In connection with the private placement, Mr. Vic Alboini, Chairman and Chief Executive Officer and a significant shareholder of the Company, sold an aggregate of 601,272 common shares at $0.33 per share pursuant to a "gypsy swap" in pre-arranged trades over the facilities of the Toronto Stock Exchange, and subsequently bought the same number of Units under the private placement. Mr. Alboini transferred an aggregate of 255,636 warrants to the applicable counterparties to the pre-arranged trades for no additional consideration pursuant to applicable prospectus and registration exemptions. Mr. Alboini also subscribed for an additional 606,060 Units under the private placement through Stature Inc., Mr. Alboini's wholly-owned investment company.
The net effect of the transactions is that Mr. Alboini's direct and indirect ownership of common shares of the Company increased by 606,060 and Mr. Alboini acquired 303,030 Northern warrants, all of which were acquired for investment purposes. The Units were acquired on a private placement basis at a price of $0.33 per Unit. Combined with the Northern common shares previously owned, Mr. Alboini now owns or has control or direction over an aggregate of 4,293,290 common shares, representing approximately 36.3% of the total issued common shares of Northern. Depending on market and other conditions, Mr. Alboini may, directly or indirectly, acquire beneficial ownership of, or control or direction over, additional common shares of Northern, through market transactions, private agreements or otherwise, in accordance with applicable securities legislation. Depending on market and other conditions, Mr.

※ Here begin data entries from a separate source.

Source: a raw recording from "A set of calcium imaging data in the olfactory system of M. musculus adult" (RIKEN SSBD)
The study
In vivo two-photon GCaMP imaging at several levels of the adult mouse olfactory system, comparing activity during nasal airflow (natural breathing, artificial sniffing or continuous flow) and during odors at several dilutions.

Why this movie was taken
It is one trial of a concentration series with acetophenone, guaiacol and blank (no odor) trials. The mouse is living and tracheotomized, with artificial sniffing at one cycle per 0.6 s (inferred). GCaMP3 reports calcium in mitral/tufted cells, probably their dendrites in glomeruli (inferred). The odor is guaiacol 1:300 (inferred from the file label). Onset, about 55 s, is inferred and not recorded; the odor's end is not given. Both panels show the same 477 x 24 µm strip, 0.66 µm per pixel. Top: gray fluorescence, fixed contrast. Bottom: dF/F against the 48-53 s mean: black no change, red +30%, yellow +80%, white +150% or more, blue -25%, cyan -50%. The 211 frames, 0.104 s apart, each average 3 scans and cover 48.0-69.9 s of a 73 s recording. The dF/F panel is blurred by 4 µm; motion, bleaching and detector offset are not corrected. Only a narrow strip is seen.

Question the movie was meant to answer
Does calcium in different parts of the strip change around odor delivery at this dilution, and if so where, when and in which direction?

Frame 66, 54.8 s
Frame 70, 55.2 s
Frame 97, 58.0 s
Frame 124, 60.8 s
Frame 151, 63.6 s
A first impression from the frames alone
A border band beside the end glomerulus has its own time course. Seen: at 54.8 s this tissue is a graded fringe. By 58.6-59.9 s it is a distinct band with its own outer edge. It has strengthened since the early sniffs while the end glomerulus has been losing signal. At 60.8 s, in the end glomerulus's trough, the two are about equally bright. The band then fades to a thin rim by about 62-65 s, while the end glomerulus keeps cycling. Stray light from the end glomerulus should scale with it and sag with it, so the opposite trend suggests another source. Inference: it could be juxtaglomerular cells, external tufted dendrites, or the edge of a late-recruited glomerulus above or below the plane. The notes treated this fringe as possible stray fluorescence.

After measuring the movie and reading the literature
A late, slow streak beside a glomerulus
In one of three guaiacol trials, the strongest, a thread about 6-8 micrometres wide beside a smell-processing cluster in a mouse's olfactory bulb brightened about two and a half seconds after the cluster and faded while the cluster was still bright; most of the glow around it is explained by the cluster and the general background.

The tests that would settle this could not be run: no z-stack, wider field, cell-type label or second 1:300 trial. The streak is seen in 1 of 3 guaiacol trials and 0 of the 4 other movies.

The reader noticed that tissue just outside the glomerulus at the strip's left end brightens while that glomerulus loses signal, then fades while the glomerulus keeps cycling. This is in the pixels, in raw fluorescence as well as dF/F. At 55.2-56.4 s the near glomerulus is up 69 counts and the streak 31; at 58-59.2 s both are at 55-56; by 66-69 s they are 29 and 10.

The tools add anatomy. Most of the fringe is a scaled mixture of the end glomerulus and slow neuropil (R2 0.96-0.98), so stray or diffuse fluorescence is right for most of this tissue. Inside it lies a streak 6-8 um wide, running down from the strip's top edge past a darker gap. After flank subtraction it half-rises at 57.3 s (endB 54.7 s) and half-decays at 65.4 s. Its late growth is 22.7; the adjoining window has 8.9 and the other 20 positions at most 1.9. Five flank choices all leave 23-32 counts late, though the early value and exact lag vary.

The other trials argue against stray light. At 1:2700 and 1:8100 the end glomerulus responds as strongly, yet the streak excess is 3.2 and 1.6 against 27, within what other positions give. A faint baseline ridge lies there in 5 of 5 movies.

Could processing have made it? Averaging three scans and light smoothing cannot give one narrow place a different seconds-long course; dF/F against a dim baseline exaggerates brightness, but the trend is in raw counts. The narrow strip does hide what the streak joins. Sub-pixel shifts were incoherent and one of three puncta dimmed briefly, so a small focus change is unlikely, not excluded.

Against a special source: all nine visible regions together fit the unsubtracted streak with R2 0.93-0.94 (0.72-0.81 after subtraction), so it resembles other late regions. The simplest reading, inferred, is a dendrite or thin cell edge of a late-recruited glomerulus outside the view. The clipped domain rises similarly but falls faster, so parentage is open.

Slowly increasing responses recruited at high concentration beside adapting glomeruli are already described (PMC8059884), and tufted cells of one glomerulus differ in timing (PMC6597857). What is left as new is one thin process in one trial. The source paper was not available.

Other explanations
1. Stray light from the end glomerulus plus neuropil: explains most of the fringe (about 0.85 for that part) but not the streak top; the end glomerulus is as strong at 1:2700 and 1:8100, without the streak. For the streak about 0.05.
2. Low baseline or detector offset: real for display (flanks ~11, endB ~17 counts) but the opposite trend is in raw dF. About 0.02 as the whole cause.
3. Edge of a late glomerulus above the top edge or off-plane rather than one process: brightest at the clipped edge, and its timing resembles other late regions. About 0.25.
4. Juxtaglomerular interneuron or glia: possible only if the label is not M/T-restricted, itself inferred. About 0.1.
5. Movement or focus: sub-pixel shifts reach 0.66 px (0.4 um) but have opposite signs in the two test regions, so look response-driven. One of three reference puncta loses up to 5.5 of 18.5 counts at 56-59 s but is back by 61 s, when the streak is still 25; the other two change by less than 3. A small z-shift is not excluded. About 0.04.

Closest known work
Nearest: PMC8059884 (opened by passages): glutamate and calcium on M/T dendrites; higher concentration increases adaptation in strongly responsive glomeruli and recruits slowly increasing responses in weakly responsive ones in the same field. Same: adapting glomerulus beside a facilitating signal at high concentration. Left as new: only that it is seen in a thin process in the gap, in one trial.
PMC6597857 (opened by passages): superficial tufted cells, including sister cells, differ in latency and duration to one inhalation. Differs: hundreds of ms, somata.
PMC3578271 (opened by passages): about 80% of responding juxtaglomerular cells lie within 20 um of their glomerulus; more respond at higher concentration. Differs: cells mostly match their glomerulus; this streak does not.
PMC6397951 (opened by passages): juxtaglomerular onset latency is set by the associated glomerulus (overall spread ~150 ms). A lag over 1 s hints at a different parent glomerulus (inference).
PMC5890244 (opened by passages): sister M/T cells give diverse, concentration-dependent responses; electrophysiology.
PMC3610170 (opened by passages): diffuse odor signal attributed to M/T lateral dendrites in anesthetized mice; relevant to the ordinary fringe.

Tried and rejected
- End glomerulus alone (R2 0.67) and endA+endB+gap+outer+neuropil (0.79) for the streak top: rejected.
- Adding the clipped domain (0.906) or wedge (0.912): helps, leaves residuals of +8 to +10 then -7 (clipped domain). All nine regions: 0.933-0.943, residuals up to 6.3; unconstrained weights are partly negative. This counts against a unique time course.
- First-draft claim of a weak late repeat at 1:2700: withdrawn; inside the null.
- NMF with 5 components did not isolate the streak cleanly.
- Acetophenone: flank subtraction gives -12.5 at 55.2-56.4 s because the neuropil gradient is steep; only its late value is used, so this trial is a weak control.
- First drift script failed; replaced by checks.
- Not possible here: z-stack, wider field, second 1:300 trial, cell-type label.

Alboini may sell any or all of his common shares of the Company.
All securities issued by the Company in the private placement are subject to a four-month hold period expiring on July 31, 2010. This private placement is subject to final acceptance of the Toronto Stock Exchange.
Northern wholly owns Northern Securities, a full service investment dealer that provides financial advisory services to retail and institutional clients and investment banking services to small capitalization companies.